This module provides basic, stand-alone Hadoop simulators for debugging support.
Simulates the invocation of program components in a Hadoop workflow.
from my_mr_app import Factory
hs = HadoopSimulatorLocal(Factory())
job_conf = {...}
hs.run(fin, fout, job_conf)
counters = hs.get_counters()
Run the simulator as configured by job_conf, with num_reducers reducers. If file_in is not None, simulate the behavior of Hadoop’s TextLineReader, creating a record for each line in file_in. Otherwise, assume that the factory argument given to the constructor defines a RecordReader, and that job_conf provides a suitable InputSplit.
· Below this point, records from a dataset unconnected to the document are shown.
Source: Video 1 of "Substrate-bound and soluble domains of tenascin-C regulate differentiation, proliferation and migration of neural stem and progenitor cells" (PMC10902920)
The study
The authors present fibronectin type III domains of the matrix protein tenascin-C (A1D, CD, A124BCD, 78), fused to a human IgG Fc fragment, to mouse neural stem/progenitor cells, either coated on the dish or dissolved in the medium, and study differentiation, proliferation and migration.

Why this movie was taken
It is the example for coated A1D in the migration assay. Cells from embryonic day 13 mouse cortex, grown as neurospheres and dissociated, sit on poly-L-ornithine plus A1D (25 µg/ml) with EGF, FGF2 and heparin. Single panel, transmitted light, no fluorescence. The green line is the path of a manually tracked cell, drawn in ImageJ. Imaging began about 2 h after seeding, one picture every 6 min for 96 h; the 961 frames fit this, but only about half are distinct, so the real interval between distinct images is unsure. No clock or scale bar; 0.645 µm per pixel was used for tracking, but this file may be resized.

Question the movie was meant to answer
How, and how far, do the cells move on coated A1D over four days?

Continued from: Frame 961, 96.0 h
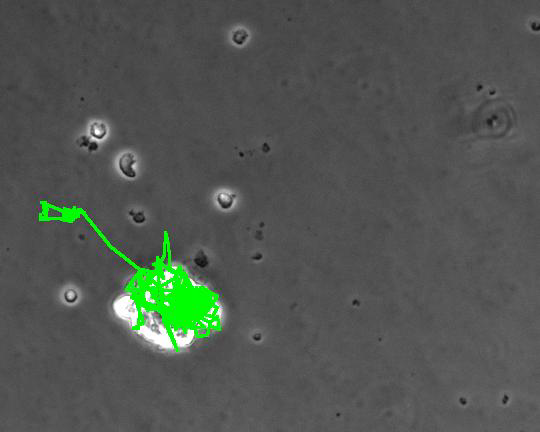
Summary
Neural progenitors extend actin-driven processes and probably pull their bodies forward with myosin, but lasting travel also needs stable polarity and substrate grip. Here protrusion worked, while polarity and grip rarely lasted. Mostly single, rounded cells at 0 h probed and withdrew for about 40 h, and many became dark remnants. Contact did not prevent death: the tracked cell's neighbour died beside it by 9.0 h, a paired cell by 15.2 h, and cluster members later. The touching group compacted instead, as expected when cell–cell adhesion exceeds substrate adhesion.

The tracked cell stayed within about two diameters of its start until 41.6 h, then reached the cluster by 42.0 h. From then on, the path mostly followed cluster rearrangement. The cluster probably took in a neighbour at 63.8 h, lost two dead cells at 67.4 h, fused with a second group at about 77.5–78.3 h, and afterwards pivoted and shifted back and forth until 96.0 h. Meanwhile loose cells and corpses repeatedly crossed the field, nearly always in one direction. One probable division appeared by 4.4 h; later two-lobed stages went back to one body, so aggregate growth that could be followed came from merging.

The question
The movie answers this partly. On coated A1D, the cells mostly probe, shuttle over about one cell diameter and aggregate, with little persistent directional crawling. The tracked path ends about five to six original cell diameters from its start. Nearly all of that comes from the jump between 41.6 and 42.0 h; 72.8–96.0 h show a long path with little further gain. The distance in micrometres is uncertain because the file may be resized. The jump may be drift or sliding, and the cell's identity within the cluster is unverified.

The authors' companion movie on poly-ornithine alone looks similar: its tracked cell stays within about one diameter for some 54 h, single cells become remnants, and a tangled path follows once cells have grouped. One movie per condition cannot measure an A1D effect, but nothing here is clearly peculiar to A1D.

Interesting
First, free bodies travel about three to five cell diameters in 12 min, mostly away from the side where the track began (37.0–37.6, 44.8–45.2, 67.4–67.8, 74.6–75.6 and 82.2–83.0 h). Living cells and corpses move alike, which points to fluid drift. Manual tracks may therefore mix detachment with migration. The aggregate also swings by its own width and returns (90.0–90.8 h), so flow acting on a tethered mass and contractile recoil both remain possible. Confidence is high for the movement and moderate for drift. Tracer beads, myosin inhibition and laser cutting of tethers would separate these.

Second, living cells hold on to dead neighbours from about 8 h, carry them around their rims, and can lose them: two swollen corpses on the cluster come free at 67.4 h and drift away. A ragged remnant is also smaller and smooth after a living body covers it at 60–62 h. Confidence is high for carrying and shedding and low for engulfment. Membrane labels, a pH-sensitive dye and confocal imaging would test it.

Third, the far-right progenitor becomes two equal touching bodies and then one again at 36.6 h and 49.0–49.6 h; the cluster shows similar profiles at 73.0 h. Divisions may start and reverse, which would help explain why surviving cells enlarge while numbers do not rise, or adherent daughters may restack. Confidence is high for the shapes and low for the cause. A nuclear label with a membrane marker would decide.

Similarly, if file_out is None, assume that factory defines a RecordWriter with appropriate parameters in job_conf.
Simulates the invocation of program components in a Hadoop workflow using network connections to communicate with a user-provided pipes program.
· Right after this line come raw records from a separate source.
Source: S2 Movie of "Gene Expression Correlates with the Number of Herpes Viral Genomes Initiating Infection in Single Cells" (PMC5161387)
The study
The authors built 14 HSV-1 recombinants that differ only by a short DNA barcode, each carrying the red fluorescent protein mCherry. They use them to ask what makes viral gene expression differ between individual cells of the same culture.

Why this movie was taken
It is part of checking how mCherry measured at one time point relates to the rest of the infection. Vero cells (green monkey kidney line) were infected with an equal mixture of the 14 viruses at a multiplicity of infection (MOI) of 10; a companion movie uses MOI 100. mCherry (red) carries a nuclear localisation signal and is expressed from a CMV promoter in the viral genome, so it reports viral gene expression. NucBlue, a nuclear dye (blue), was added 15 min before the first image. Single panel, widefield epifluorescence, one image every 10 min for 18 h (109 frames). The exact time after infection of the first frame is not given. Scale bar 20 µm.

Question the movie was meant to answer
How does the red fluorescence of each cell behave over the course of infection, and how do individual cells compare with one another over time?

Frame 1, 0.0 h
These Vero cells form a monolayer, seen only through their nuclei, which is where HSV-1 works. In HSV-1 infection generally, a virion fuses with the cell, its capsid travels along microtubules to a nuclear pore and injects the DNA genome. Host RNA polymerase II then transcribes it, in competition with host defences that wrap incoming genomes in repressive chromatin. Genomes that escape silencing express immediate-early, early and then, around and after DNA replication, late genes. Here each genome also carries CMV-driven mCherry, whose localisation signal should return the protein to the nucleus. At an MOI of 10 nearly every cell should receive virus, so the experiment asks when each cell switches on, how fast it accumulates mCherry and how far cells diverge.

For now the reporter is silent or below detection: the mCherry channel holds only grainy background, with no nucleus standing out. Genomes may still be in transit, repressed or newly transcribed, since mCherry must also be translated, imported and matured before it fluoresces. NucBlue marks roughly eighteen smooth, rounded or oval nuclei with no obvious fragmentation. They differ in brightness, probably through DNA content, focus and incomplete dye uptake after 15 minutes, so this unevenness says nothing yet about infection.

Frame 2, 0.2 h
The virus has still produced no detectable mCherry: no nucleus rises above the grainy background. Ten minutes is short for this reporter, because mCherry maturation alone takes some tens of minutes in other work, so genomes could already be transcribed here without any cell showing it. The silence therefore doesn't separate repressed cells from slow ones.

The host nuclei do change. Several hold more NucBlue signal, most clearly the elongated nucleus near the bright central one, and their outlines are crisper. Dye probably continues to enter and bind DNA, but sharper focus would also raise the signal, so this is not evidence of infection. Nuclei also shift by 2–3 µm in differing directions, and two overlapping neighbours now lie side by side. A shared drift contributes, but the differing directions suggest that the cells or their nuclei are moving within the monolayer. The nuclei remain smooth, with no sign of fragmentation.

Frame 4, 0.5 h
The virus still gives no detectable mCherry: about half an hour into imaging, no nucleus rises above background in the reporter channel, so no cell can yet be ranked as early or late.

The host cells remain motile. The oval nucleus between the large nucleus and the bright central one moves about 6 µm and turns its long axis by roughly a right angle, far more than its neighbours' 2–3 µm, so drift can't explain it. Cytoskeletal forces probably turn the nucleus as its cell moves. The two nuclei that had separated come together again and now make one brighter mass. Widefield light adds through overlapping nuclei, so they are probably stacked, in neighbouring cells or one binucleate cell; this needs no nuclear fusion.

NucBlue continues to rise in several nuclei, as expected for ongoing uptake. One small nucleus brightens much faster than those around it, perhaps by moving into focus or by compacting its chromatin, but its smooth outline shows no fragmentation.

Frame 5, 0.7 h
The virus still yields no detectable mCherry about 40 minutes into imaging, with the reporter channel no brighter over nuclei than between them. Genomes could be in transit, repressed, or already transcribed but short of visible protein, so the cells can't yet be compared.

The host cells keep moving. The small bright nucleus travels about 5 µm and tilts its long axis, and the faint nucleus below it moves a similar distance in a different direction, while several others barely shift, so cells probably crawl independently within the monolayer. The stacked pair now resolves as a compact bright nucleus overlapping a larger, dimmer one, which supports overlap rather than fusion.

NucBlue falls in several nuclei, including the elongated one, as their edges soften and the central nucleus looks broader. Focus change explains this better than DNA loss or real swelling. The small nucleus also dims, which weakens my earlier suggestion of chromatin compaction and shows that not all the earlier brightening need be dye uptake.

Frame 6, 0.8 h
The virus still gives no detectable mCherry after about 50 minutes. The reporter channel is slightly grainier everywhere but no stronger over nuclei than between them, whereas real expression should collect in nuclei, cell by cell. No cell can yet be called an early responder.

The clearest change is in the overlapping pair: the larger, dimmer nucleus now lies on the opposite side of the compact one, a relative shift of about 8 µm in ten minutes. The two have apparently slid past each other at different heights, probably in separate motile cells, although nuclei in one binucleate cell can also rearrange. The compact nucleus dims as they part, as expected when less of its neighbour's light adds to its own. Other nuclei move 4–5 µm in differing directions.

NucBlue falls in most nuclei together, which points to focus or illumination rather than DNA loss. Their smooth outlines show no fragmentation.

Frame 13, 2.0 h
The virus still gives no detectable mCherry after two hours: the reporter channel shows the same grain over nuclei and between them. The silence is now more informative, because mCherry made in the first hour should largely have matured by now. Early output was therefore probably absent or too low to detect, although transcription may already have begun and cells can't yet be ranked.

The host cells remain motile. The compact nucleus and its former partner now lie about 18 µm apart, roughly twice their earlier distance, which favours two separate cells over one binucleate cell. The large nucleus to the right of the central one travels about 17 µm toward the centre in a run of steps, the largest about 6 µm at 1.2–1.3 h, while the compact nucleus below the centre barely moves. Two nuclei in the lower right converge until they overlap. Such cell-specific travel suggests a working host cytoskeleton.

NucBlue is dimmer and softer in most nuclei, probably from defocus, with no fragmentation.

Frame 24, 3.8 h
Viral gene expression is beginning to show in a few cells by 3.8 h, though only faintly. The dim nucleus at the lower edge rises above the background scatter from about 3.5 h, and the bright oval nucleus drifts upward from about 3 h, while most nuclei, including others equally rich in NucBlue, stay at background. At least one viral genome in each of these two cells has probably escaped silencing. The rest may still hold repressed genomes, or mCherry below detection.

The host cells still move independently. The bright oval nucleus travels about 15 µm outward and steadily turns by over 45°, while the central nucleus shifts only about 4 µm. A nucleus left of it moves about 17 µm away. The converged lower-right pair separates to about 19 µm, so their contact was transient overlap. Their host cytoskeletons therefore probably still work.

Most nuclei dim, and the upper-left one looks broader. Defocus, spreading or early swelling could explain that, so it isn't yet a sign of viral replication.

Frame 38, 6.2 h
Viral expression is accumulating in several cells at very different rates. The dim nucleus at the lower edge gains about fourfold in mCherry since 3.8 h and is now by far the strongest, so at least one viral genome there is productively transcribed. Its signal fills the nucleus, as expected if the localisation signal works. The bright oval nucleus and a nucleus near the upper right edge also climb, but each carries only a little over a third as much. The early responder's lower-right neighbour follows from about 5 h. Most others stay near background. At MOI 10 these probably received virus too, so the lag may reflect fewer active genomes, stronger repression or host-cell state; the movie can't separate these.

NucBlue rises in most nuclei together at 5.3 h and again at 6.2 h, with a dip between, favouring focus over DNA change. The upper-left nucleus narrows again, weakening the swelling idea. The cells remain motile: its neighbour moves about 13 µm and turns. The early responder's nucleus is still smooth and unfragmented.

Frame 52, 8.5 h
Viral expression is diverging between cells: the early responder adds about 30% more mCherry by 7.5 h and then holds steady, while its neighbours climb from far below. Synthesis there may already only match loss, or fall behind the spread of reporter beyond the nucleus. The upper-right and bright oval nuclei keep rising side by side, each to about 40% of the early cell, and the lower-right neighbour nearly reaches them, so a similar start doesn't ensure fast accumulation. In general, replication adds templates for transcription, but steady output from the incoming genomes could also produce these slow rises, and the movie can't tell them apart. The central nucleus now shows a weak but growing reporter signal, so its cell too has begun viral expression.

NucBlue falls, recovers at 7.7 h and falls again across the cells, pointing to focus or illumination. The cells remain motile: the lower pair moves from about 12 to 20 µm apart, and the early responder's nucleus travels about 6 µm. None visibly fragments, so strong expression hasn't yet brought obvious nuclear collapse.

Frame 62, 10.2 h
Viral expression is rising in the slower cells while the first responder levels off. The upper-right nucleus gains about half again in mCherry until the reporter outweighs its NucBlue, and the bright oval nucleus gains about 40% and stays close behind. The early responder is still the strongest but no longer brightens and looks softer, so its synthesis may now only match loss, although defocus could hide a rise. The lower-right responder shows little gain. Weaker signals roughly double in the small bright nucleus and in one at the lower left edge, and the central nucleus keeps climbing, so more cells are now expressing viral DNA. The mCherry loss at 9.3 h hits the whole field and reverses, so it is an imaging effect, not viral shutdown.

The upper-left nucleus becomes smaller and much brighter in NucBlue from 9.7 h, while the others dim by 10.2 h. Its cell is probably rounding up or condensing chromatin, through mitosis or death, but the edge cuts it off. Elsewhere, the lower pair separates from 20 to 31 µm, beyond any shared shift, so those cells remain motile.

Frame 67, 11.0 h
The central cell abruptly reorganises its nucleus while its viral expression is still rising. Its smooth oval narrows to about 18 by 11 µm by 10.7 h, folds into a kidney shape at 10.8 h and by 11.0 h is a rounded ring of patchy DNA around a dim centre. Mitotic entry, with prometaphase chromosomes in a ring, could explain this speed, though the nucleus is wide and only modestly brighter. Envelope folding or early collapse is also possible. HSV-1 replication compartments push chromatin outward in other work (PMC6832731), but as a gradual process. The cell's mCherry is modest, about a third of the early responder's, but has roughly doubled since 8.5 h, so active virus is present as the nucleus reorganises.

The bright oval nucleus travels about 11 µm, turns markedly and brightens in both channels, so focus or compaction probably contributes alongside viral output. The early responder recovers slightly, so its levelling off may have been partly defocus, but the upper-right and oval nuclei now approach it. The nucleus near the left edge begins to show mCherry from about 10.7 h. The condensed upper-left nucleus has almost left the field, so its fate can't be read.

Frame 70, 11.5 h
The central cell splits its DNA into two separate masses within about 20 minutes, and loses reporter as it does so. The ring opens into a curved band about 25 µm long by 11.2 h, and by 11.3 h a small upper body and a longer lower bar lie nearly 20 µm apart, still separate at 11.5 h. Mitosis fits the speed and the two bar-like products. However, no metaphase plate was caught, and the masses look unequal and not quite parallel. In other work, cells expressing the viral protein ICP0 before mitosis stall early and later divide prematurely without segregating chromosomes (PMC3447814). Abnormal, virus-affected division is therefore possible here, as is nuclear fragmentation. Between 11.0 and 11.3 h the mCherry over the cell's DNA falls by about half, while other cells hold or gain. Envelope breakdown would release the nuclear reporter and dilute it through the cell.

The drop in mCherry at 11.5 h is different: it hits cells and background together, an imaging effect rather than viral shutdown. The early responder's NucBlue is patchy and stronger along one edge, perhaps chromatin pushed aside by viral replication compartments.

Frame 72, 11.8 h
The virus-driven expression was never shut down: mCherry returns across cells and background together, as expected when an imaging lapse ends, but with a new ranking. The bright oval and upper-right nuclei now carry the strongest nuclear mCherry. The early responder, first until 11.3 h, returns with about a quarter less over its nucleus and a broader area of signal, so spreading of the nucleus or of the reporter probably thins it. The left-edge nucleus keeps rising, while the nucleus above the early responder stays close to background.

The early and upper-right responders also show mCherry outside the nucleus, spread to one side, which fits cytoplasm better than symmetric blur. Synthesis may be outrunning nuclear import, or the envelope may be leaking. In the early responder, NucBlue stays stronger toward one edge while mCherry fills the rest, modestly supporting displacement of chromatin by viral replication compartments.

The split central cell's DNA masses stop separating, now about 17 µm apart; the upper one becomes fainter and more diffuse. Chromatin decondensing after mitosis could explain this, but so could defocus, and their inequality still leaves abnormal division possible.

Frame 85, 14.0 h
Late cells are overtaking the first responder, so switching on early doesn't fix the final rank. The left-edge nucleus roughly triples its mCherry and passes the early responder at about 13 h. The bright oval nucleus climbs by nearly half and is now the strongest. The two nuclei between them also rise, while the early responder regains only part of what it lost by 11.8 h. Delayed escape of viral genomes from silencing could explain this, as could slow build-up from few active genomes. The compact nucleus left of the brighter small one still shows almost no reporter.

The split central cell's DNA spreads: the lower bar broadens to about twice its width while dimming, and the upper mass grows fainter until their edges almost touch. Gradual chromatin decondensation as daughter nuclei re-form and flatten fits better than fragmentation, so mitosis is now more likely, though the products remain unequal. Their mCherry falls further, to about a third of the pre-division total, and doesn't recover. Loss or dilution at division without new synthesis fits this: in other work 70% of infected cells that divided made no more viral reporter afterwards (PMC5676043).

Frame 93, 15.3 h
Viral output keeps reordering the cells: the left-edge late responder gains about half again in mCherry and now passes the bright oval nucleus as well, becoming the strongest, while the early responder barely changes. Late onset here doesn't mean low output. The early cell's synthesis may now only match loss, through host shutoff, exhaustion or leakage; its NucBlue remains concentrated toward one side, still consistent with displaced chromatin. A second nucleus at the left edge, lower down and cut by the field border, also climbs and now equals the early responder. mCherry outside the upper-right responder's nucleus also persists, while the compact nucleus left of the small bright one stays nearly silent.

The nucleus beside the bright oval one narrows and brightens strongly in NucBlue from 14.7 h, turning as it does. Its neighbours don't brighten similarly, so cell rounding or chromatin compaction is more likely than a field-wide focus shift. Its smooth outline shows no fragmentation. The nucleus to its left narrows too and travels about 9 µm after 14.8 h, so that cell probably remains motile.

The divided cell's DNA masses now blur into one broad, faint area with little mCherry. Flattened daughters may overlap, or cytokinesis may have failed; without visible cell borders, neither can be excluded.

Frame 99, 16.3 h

program_name = '../wordcount/new_api/wordcount_full.py'
data_in = '../input/alice.txt'
output_dir = './output'
data_in_path = os.path.realpath(data_in)
data_in_uri = 'file://' + data_in_path
data_in_size = os.stat(data_in_path).st_size
os.makedirs(output_dir)
output_dir_uri = 'file://' + os.path.realpath(output_dir)
conf = {
"mapred.job.name": "wordcount",
"mapred.work.output.dir": output_dir_uri,
"mapred.task.partition": "0",
}
input_split = InputSplit.to_string(data_in_uri, 0, data_in_size)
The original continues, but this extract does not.